There’s something brave in the way she bares cringe-inducing anxieties–and it’s a reminder of why Cathy resonated. There was an uneasy kernel of truth in her monologues on inadequacy. Those are unfashionable now, yet it’s hard to imagine there isn’t a little Cathy in girls weaned on Instagram affirmations. They’ve already spent more time evaluating their images than their mothers and grandmothers combined.

But when it comes to the other side of that panini press, dealing with parents losing their ability to care for themselves, she stays on the surface. Unlike Can’t We Talk About Something More Pleasant?, cartoonist Roz Chast’s searing and funny graphic memoir about her parents, Guisewite doesn’t get into what happens when elderly bodies break down. In that world, the people who buy the elder diapers and take the 2 a.m. nursing-home calls are usually daughters, and often ones with consuming jobs, struggling kids or both. And neither the long baths nor the self-empowerment our culture prescribes are enough to assuage the guilt of not being able to tend to everyone.

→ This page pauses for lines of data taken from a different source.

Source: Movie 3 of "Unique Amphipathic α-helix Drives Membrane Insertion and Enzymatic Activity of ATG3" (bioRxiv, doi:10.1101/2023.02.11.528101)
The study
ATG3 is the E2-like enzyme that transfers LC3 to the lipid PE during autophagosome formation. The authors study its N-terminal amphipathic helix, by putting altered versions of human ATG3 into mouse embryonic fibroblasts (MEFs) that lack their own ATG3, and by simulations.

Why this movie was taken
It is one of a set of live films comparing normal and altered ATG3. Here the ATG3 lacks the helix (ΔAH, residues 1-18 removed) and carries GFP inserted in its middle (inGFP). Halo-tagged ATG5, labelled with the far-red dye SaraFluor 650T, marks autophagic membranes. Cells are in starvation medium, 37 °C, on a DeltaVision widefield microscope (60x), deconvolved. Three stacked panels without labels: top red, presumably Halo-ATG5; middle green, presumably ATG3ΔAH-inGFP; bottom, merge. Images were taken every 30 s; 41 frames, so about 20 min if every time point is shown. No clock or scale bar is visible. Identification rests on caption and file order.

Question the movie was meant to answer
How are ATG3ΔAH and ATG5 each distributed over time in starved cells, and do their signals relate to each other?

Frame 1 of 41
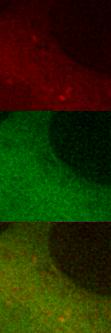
This fibroblast is starved, a condition that drives it to build autophagosomes, and a few sites of assembly already seem to be present. Halo-ATG5 gathers into several faint puncta in the cytoplasm near a large, smooth-edged region that excludes both proteins, almost certainly the nucleus. The ATG5 puncta stand only modestly above a diffuse cytosolic pool.

From other work, ATG5 joined to ATG12 and bound to ATG16L1 sits on the growing phagophore, the cup-shaped precursor, and leaves around closure. There the complex acts like an E3: it stimulates ATG3, which carries LC3 on its catalytic cysteine, to pass LC3 to the lipid PE. ATG3's N-terminal amphipathic helix is thought to insert into loosely packed or highly curved membrane, bringing the enzyme to its lipid substrate. Here that helix is missing, so the experiment asks whether ATG3 can still collect where ATG5 marks the membrane.

At this moment ATG3ΔAH-inGFP fills the cytoplasm almost evenly, and I see no clear enrichment at the brightest ATG5 puncta, which keep an ATG5-dominated signal in the merge. Weak or brief binding could be hidden beneath the bright soluble pool, and one frame cannot show whether these puncta are growing phagophores.

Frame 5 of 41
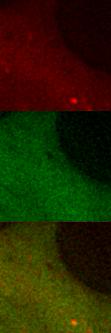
One assembly site is gathering ATG5 over these roughly two minutes. The brightest punctum below the nucleus strengthens stepwise through the first 90 s or so, then stays bright and compact, while the surrounding cytosolic ATG5 does not rise with it. That fits net recruitment of the ATG12–ATG5–ATG16L1 complex from the soluble pool onto an early phagophore, although movement into focus could contribute. Its sideways drift partly follows the nucleus, so it is not clear evidence of transport. The faint ATG5 punctum higher up beside the nucleus fades, perhaps by dissociation or by leaving focus.

ATG3ΔAH-inGFP remains overwhelmingly diffuse. At the strengthening site it shows nothing through the first minute, then a faint excess, about 15% and then 28% above the surrounding cytosol in the last two frames; only the last value stands clear of the noise. So ATG5 becomes strongly concentrated here while helix-less ATG3 gathers weakly at most. Weak gathering could come from contact with the ATG12–ATG5 complex, which binds ATG3 directly (PMC10851258), or it may be chance brightness close to the edge of the field. The film does not measure LC3 lipidation.

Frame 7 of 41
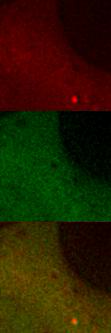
The ATG5-marked site has passed from gathering protein to holding it: over this minute the main punctum stays bright and compact, with no clear further gain. A steady level could mean that ATG5 complexes now bind and leave at similar rates, as expected of a persisting phagophore. Its slight elongation in the latest frame is close to the resolution limit, so I would not read it as membrane growth. A weaker ATG5 spot close beside it also holds, while another at the very edge of the field eases slightly and may simply be leaving view.

ATG3ΔAH forms no sharp, lasting punctum to match. Its signal at the main site wavers between about 10% and 30% above the surrounding cytosol while ATG5 stays high, so any binding is weak beside the strong ATG5 concentration. Otherwise the helix-less enzyme behaves like a soluble protein, filling the cytosol around a small ATG3-poor void near the nucleus that persists and shifts slightly. That void is probably an organelle such as an endosome, lysosome or lipid droplet; no marker here identifies it. The diffuse ATG3ΔAH signal also dims across the whole cytosol, so bleaching or depth is likelier than local redistribution.

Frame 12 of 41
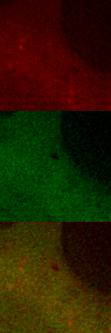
The main site now loses its ATG5, ending the holding phase. The punctum stays bright for the first 30 s, dims abruptly over the next 30 s, and is barely distinguishable from cytosol by the end. It fades while still within the field, so either the ATG5 complex dissociated or the structure left focus. The ATG3-poor void also fades and then returns while ATG5 does not, so focus or organelle movement is a real concern, though the void's return makes a lasting focus shift less likely.

In other work, ATG5 leaves around phagophore closure, and cells lacking ATG3 tend to accumulate ATG5 structures. Loss here therefore cannot be read as a completed autophagosome; the site may instead have come apart.

Farther from the nucleus, weak ATG5 spots flicker, and a small pair is clearer in the last two frames, possibly early assembly. ATG3ΔAH remains diffuse, with no matching spot during the fading or at the new pair.

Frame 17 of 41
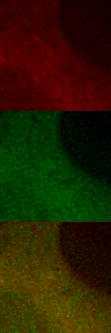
The second candidate site, the small pair seen earlier, does gain ATG5, but only briefly. One compact punctum is clear after 30 s. In the next frame the bright spot lies markedly closer to the nucleus, though the nuclear edge has not moved. Either the structure moved quickly or one site faded as another appeared; 30 s sampling cannot separate these. That spot dims, is only a faint smear by the fourth frame, and is lost in the last, when no strong ATG5 site remains.

Such short episodes could be early assemblies that recruit ATG5 but do not persist, though focus is a concern: the ATG3-poor void disappears while the punctum is bright and returns as it fades. The void is weak again in the last frame without the punctum returning, so one simple focus shift does not explain everything.

ATG3ΔAH remains diffuse, with no convincing spot even at peak ATG5. In this episode ATG5 therefore reaches its maximum without visible ATG3ΔAH enrichment, and any slight excess as ATG5 fades is within the noise.

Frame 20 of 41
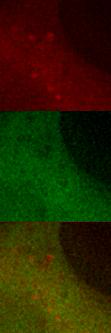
The cell begins a new round of ATG5 assembly, now at several sites rather than one. From almost none, a punctum beside the nucleus appears within 30 s and persists to the current frame. A second, closer to the nucleus, is faint after 60 s and clear by 90 s, while weaker spots farther along the cytoplasm come and go before two or three stand out. Starvation probably keeps initiating phagophores, with ATG5 drawn repeatedly from its soluble pool. However, ATG3-poor voids sharpen over the same interval, so improved focus may add to the apparent burst.

ATG3ΔAH still forms no matching puncta. The ATG5 spot nearest the nucleus lies on or beside an ATG3-poor void, so ATG5 may be on or next to an organelle that displaces cytosolic ATG3. Its strong ATG5 dominance in the merge may thus partly reflect local loss of ATG3 signal. The other sites, in more even ATG3 signal, are better evidence that ATG5 gathers without visible ATG3ΔAH enrichment.

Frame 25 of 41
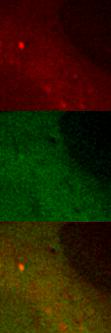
One site now concentrates ATG5 as strongly as the first one did at its peak. A compact punctum, farther from the nucleus than the previous pair, is already bright 30 s into the interval, while the outer member of that pair is still faintly visible beside it, so it is probably a separate structure. It strengthens over the next frames and stays nearly in place for the remaining two minutes. Its abrupt start, unlike the stepwise gain at the first site, could mean rapid recruitment of ATG5 complexes or a structure arriving from another plane. Its flicker and slight elongation do not establish growth. ATG5 has left the ATG3-poor void beside the nucleus, which persists, so that association was brief. Farther along the cytoplasm two weaker ATG5 sites also hold through the last minute.

ATG3ΔAH now shows a speck coinciding with the bright punctum, about 28%, 37% and 50% above the surrounding cytosol in the last three frames. That is well beyond the cytosolic noise, so the helix-less enzyme probably does collect weakly where ATG5 is dense, perhaps through protein contacts such as LC3 or the ATG12–ATG5 complex. It remains far less concentrated than ATG5. A small autofluorescent granule at the same place cannot be excluded, and neither weaker site shows a clear excess.

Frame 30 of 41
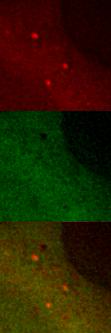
The cell now sustains several ATG5 sites at once, so assembly is no longer dominated by a single structure. Two weak spots between the strong punctum and the lower nuclear edge gain ATG5: one peaks after about 90 s and then eases, while the other, nearer the nucleus, emerges by 60 s and becomes compact. Both persist to the current frame, consistent with net ATG5 recruitment to phagophores.

The strong site itself dims to a faint spot by 90 s, then brightens again within a minute, closer to the ATG3-poor void. The faint spot keeps a nearly continuous path from one bright phase to the next, so one structure that moved in depth and returned is likelier than a replacement. The void stays sharp during the dimming, arguing against a whole-field focus shift.

ATG3ΔAH forms no sharp spot at any of the three sites. The speck at the strong site weakens but does not vanish: about 25% above the surrounding cytosol for the next minute, then 13–18%, close to the noise of single frames. The peaking site shows a similar brief excess. Weak ATG3ΔAH enrichment thus accompanies strong ATG5 more than once, so losing the helix need not abolish contact with these sites. Normal ATG3 is needed for comparison.

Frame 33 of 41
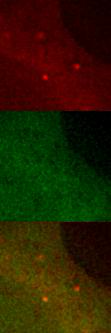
The ATG5 sites now diverge: one loses ATG5 while two keep it. The site near the ATG3-poor void dims stepwise to a broad, faint spot by 90 s. It starts dimming while the void is still distinct, and the other two puncta remain compact, so a whole-field focus shift is unlikely. ATG5 complexes are probably leaving, although in the last frame the void also fades, so local movement in depth may contribute. The void and this site shift in opposite directions, which argues against a stable tether.

The two persisting sites also move independently. The one nearer the nucleus ends closer to the nuclear edge after some back-and-forth, and their separation widens, consistent with separate structures jostled in the cytoplasm.

ATG3ΔAH remains mostly diffuse, but a speck builds at the lower ATG5 punctum: nothing at 30 s, about 20% above the surrounding cytosol at 60 s and nearly 40% in the last frame, clearly beyond the noise. This repeats at a second site the weak enrichment seen at the earlier strong punctum, which makes chance brightness less likely. ATG5 at this punctum changes less than the speck does, so simple leakage of the ATG5 signal would not explain it.

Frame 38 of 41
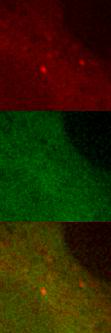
The cell keeps holding ATG5 at the site farther from the nucleus, which can be followed back about seven and a half minutes to one of the weak spots of the multi-site phase; it brightens slightly around 90 s before easing. This fits a long-lived phagophore exchanging ATG5 complexes with the cytosol. Its slight elongation is too close to the resolution limit to show membrane growth, and its drift toward the nucleus need not be directed transport.

The neighbouring site nearly vanishes at 60 s, then regains most of its ATG5 over the next minute and follows the receding nuclear edge. As the farther punctum stays bright throughout, local movement in depth is likelier than ATG5 release followed by rapid reassembly. The site near the ATG3-poor void loses most of its remaining ATG5 and does not recover even when the void is sharp again, which supports dissociation.

ATG3ΔAH stays visible as a speck at the farther site for the first minute, 34–42% above the surrounding cytosol, then drops sharply when ATG5 is brightest and remains near 12%. Weak binding that does not track the ATG5 amount is therefore plausible, as is a coincident autofluorescent granule; a lasting, ATG5-like concentration of ATG3ΔAH does not form.

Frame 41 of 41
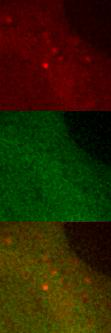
The cell ends the film still holding ATG5 at its long-lived site, followed now for about nine minutes and bright for the last six and a half, while weaker sites appear around it. That punctum stays bright and compact throughout, so ATG5 complexes probably remain engaged on a phagophore that has not reached the release step. The site nearer the nucleus stays visible but becomes weak and diffuse.

Between them, a faint ATG5 spot strengthens, fades at 60 s, and a close pair stands out in the last frame; another spot near the field edge, away from the nucleus, likewise comes and goes. These may be new assemblies, but the ATG3-poor void blurs over the same interval, so a change in depth could have revealed them.

ATG3ΔAH stays diffuse, with only a faint excess at the persistent site: about 10% above the surrounding cytosol at first and 24% in the last frame. Across the film ATG5 repeatedly gathers into strong puncta, while helix-less ATG3 stays essentially cytosolic with weak, fluctuating enrichment at the brightest sites. Without the helix ATG3 can thus be present there at low levels; the film cannot show whether the helix would hold more. Whether these sites lipidate LC3 or close is not shown.

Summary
Starvation drives cells to build phagophores. In other work, ATG12–ATG5–ATG16L1 sits on these membranes and stimulates ATG3 to transfer LC3 to PE (PMC10851258). Here ATG5 gathers repeatedly from a diffuse pool into short- and longer-lived puncta. One site gains ATG5 over the first 1.5 min, holds it to about 3.5 min, and fades by 5.5 min. A second episode runs only from about 6 to 7.5 min. Several sites then appear by 9.5 min, and a bright one is followed from 10 to about 16 min, with a dip near 13.5 min. By 14.5 min the cell holds several at once. One of these can be followed from about 11 min to the end at 20 min and is bright for the last 6.5 min, while its neighbours weaken and new spots appear. Focus changes may explain some appearances and losses. Throughout, ATG3ΔAH fills the cytosol and is low in the nucleus, with only a weak, fluctuating excess at the brightest ATG5 sites. Neither LC3 lipidation nor phagophore closure is visible.

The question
Partly answered. ATG5 forms changing puncta over a cytosolic pool, whereas ATG3ΔAH is essentially diffuse; both are low in the nucleus. Their local patterns are not wholly unrelated. At bright ATG5 puncta ATG3ΔAH averages about 20% above the surrounding cytosol, against none at random cytosolic positions or at the same places ten minutes apart. Specks are clearest in frames 23–25 and 33–35, at two separate sites; frame 14 shows an ATG5 peak without one. The excess is small beside that of ATG5, which averages more than twice the surrounding level. Normal ATG3 is also faint: measured the same way, it averages about 14% at bright puncta in one companion film and almost nothing in the other. Display scaling differs between films, so these figures cannot be ranked. The authors, counting more than 100 puncta, report no correlation for ΔAH. This one field neither proves nor refutes a need for the helix.

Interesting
1. ATG5 sites differ in lifetime: some fade within about two minutes, while one lasts about nine. Short ones may be abortive assemblies. The long one need not be a phagophore stalled by poor lipidation, because ATG5 puncta followed for eight minutes or more also occur in both normal-ATG3 films. Confidence is moderate for the difference, low for the cause. Track sites in 3D with LC3 and a closure assay, comparing normal ATG3, ΔAH and no ATG3.

2. ATG3ΔAH is excluded from small voids near the nucleus, and ATG5 briefly lies on or beside one around 9.5 min. Phagophores might assemble next to an organelle, but the later independent movement argues against a stable tether. Confidence is high for a void, low for contact. Add lysosome, endosome, lipid-droplet and ER markers, then use correlative electron microscopy.

3. Weak ATG3ΔAH enrichment recurs at bright ATG5 sites, possibly through contacts with LC3 or ATG12–ATG5. It does not simply scale with ATG5 at each site, and normal-ATG3 film 1 shows almost none at equally bright ATG5, so signal leakage is unlikely; autofluorescence remains possible. Confidence is fairly high for the excess, low for its cause. Image cells without GFP, then use TIRF or single molecules at low expression with mutants that disrupt those contacts.

When people ask Guisewite what she’s doing in retirement, expecting some amazing second act, she says she’s a full-time daughter and a full-time mother. “I can’t stand all those efficient members of my peer group who are managing to care for children and parents and reinvent themselves while I end so many days with nothing crossed out except things like ‘take vitamins,'” she writes, sounding a lot like her alter ego. Makes you wish cartoon Cathy could return as retired Cathy–the voice of the weary boomer woman who still can’t get a break.